作为目前应用最为广泛的全球导航卫星系统（GNSS）高精度定位技术，针对实时动态相对定位（RTK）完好性的研究一直是工业界和学术界的研究热点所在，也是决定其能否用于自动驾驶等生命安全相关领域的难点问题。然而，目前对RTK完好性的研究主要停留在概念讨论及用户端算法层面，存在性能指标界定不清晰以及算法复杂不具有普适性等问题，同时缺乏系统性的分析框架和解决方案。本文通过对航空领域各类增强系统的研究，发现其完好性解决方案涉及需求分析、风险源分析、完好性指标分配、监测方案设计、验证方案设计等多个环节。其中，完好性指标分配环节承接用户需求和监测器性能要求，涉及总体分析流程和框架的建立，是后续进行具体监测器设计及验证的基础，也是整体完好性解决方案的核心。为此，本文借鉴地基增强系统（GBAS）中风险分配流程，提出了RTK完好性指标分配方法，推导出适用于卡尔曼滤波器的最大可允许测量误差（MERR）计算公式，从概率指标和误差界限两个层面给出完整的指标分配方案。本文所提方法和分配示例能为RTK服务提供商构建完好性解决方案以及推进相关服务性能规范的建设提供理论支持与数据参考。

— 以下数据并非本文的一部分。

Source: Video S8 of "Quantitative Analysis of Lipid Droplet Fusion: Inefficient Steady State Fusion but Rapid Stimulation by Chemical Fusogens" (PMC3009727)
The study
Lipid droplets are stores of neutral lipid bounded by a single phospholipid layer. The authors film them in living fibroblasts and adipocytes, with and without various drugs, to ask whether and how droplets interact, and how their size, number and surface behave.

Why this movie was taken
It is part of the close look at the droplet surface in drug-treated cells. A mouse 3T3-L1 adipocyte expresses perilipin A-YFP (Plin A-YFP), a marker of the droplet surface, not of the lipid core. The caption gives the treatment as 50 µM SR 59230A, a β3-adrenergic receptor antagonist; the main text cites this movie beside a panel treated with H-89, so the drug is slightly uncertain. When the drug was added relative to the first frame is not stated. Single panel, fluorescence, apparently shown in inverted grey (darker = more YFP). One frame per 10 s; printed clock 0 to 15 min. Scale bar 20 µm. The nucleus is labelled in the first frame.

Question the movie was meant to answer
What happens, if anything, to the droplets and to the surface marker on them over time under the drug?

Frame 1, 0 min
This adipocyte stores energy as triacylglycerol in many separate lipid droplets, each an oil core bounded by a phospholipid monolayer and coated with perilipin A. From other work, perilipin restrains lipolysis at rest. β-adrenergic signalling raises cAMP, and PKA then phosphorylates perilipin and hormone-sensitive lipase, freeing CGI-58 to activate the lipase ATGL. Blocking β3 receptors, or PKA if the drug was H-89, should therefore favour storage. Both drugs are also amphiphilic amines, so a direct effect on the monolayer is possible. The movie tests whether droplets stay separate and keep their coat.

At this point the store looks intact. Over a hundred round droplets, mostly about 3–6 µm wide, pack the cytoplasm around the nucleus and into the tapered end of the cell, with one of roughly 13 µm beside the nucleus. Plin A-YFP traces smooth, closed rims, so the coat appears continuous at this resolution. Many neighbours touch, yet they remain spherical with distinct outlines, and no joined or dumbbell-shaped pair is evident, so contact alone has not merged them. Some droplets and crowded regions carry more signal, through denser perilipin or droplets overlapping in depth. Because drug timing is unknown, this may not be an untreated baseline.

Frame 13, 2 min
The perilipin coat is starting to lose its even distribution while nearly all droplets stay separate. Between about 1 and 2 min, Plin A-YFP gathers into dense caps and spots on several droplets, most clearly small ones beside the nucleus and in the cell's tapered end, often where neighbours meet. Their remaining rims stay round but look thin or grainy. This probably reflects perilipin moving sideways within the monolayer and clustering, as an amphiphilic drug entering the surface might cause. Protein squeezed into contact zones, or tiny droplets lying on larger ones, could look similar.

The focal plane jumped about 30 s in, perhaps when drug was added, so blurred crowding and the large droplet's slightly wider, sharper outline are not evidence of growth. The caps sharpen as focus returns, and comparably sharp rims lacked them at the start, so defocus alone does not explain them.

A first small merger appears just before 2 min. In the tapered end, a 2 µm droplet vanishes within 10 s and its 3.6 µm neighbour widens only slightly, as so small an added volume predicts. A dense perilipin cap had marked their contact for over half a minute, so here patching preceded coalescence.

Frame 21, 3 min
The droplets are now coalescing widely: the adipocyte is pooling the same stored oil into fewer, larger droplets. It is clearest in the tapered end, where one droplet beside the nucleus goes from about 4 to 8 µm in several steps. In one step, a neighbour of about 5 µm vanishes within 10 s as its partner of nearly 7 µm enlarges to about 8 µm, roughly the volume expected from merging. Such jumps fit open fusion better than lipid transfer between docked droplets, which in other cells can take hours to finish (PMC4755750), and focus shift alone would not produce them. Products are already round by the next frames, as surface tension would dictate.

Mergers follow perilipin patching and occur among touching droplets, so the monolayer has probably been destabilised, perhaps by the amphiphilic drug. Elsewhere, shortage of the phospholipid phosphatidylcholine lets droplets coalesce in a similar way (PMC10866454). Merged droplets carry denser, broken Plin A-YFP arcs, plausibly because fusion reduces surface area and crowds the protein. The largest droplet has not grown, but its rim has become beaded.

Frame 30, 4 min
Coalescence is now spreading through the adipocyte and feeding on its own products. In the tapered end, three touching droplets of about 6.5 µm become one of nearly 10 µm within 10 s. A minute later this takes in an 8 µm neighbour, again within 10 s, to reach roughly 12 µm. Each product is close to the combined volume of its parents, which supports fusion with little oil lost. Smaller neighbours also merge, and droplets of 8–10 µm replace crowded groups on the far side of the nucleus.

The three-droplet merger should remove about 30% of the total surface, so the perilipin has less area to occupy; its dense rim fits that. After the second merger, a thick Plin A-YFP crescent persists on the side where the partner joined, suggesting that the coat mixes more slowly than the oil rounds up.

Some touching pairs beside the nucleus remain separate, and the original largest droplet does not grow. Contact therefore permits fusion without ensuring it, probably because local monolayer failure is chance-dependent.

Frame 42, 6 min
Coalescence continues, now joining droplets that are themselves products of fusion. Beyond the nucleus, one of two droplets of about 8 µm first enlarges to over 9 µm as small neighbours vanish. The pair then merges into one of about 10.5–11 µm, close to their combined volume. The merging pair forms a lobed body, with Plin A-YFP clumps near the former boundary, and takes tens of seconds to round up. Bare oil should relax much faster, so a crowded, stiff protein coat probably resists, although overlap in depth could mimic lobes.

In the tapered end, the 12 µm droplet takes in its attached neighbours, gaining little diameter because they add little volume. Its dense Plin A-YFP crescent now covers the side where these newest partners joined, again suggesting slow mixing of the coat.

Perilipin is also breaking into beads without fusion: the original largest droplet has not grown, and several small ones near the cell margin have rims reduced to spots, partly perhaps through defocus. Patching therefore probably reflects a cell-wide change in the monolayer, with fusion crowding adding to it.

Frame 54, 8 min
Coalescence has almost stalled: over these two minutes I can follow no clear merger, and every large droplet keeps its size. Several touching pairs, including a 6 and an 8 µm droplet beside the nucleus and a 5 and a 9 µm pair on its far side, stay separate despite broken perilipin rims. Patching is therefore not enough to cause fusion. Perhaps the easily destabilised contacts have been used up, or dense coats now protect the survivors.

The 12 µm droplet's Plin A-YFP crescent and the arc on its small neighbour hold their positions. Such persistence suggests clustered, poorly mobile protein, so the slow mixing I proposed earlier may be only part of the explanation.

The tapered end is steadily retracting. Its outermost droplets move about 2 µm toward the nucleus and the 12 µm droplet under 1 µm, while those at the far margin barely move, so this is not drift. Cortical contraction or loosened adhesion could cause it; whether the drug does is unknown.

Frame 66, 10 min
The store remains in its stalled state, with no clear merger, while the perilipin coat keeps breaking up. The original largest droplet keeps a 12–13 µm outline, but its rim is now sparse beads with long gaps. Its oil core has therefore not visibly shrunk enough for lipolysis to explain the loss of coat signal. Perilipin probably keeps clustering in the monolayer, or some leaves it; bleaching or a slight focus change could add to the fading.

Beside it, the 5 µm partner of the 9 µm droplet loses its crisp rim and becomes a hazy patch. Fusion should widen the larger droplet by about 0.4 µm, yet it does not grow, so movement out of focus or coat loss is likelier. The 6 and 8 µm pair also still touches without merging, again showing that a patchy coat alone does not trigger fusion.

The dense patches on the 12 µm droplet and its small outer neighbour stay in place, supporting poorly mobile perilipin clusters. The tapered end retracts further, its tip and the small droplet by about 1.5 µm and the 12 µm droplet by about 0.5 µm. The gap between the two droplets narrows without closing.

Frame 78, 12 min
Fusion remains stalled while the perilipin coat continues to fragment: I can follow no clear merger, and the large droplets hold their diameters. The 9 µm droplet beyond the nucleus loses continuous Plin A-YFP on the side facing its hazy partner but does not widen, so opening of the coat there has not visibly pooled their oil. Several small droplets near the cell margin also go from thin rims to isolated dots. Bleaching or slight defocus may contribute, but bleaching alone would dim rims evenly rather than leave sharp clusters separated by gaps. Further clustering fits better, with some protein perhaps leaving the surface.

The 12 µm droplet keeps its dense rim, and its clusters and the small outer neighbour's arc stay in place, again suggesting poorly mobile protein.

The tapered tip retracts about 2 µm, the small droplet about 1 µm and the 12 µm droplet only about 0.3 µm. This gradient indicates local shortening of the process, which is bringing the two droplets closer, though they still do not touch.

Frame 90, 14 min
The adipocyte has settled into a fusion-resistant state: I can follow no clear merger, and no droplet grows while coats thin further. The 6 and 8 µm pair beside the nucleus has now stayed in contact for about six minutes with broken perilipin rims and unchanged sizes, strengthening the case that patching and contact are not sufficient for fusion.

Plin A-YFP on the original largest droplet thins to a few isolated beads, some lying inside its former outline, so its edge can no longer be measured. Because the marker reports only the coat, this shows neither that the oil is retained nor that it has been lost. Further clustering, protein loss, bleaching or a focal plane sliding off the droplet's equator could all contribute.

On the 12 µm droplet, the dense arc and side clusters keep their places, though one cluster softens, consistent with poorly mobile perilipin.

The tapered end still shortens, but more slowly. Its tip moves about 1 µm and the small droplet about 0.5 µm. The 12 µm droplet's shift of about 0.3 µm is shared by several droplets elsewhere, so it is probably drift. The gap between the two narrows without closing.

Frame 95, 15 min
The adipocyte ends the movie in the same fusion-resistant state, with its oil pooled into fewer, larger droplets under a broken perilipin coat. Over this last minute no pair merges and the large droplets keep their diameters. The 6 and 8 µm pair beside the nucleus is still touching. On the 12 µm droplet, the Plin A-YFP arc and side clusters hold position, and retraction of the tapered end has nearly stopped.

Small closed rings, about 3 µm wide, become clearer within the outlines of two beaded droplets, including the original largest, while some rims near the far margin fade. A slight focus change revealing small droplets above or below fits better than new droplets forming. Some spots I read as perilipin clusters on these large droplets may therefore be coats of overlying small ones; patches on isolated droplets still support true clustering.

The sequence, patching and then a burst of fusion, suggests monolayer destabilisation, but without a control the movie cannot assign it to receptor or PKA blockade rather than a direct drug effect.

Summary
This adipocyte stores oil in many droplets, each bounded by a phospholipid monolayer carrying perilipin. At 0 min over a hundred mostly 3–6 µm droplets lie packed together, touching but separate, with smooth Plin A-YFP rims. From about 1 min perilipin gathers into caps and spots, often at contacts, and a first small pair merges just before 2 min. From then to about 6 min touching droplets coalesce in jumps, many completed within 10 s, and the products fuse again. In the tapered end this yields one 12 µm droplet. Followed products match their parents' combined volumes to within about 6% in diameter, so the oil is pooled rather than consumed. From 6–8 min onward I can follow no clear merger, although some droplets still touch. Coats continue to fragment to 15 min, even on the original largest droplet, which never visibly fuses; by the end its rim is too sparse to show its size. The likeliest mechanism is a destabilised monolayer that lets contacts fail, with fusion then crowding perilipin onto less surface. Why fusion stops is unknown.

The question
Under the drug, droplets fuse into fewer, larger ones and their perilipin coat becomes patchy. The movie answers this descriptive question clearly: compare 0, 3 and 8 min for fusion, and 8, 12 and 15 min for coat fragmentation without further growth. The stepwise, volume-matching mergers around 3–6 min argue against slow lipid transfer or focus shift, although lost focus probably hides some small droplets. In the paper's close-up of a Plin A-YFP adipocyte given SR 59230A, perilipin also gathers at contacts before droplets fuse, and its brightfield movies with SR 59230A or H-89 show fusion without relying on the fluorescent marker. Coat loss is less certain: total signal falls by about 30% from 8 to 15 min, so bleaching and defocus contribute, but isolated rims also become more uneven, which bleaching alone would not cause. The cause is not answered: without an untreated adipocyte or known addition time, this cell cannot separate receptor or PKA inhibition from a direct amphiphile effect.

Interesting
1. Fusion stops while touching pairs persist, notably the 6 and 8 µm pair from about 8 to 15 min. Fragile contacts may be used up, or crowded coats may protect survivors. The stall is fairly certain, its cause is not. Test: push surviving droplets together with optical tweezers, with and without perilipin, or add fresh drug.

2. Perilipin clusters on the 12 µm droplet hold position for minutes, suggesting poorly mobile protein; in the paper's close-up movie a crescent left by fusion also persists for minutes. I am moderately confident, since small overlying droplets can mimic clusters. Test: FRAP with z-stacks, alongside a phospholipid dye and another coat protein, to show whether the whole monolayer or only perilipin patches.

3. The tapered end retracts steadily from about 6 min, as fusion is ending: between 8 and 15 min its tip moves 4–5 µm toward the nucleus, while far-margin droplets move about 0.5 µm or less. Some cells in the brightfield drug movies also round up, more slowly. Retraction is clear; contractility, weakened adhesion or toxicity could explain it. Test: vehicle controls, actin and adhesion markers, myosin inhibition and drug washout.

As the most widely used high-precision positioning technology of the Global Navigation Satellite System (GNSS), the research on the integrity of Real-Time Kinematic relative positioning (RTK) remains a hot topic in the industry and academia area, and it is also a difficult problem that determines whether it can be used in life safety-related fields such as autonomous driving. However, current research on RTK integrity mainly focuses on the level of conceptual discussion and user-end algorithms, resulting in problems such as unclear definition of performance indicators and complex algorithms that makes these algorithms not universal, and also lacks of systematic analysis framework and solutions. Through the study of various augmentation systems in the aviation field, this paper finds that its integrity solution involves multiple stages such as demand analysis, risk source analysis, integrity indicator allocation, monitoring scheme design, and verification scheme design. Among them, the integrity indicator allocation stage undertakes user needs and monitor performance requirements, involving the establishment of an overall analysis process and framework, remaining the basis for subsequent specific monitor design and verification, and thus becomes the core of the overall integrity solution. To this end, this paper draws on the risk indicator allocation process in the Ground-Based Augmentation System (GBAS) then proposes an RTK integrity indicator allocation method, deriving the Maximum Allowable Measurement Error (MERR) calculation formula appli-cable to the Kalman filter, and giving a complete indicator allocation scheme from the two levels of probability indicator and error limit. The method and allocation example proposed in this paper can provide theoretical support and data reference for RTK service providers to build integrity solutions and promote the construction of relevant service performance specifications.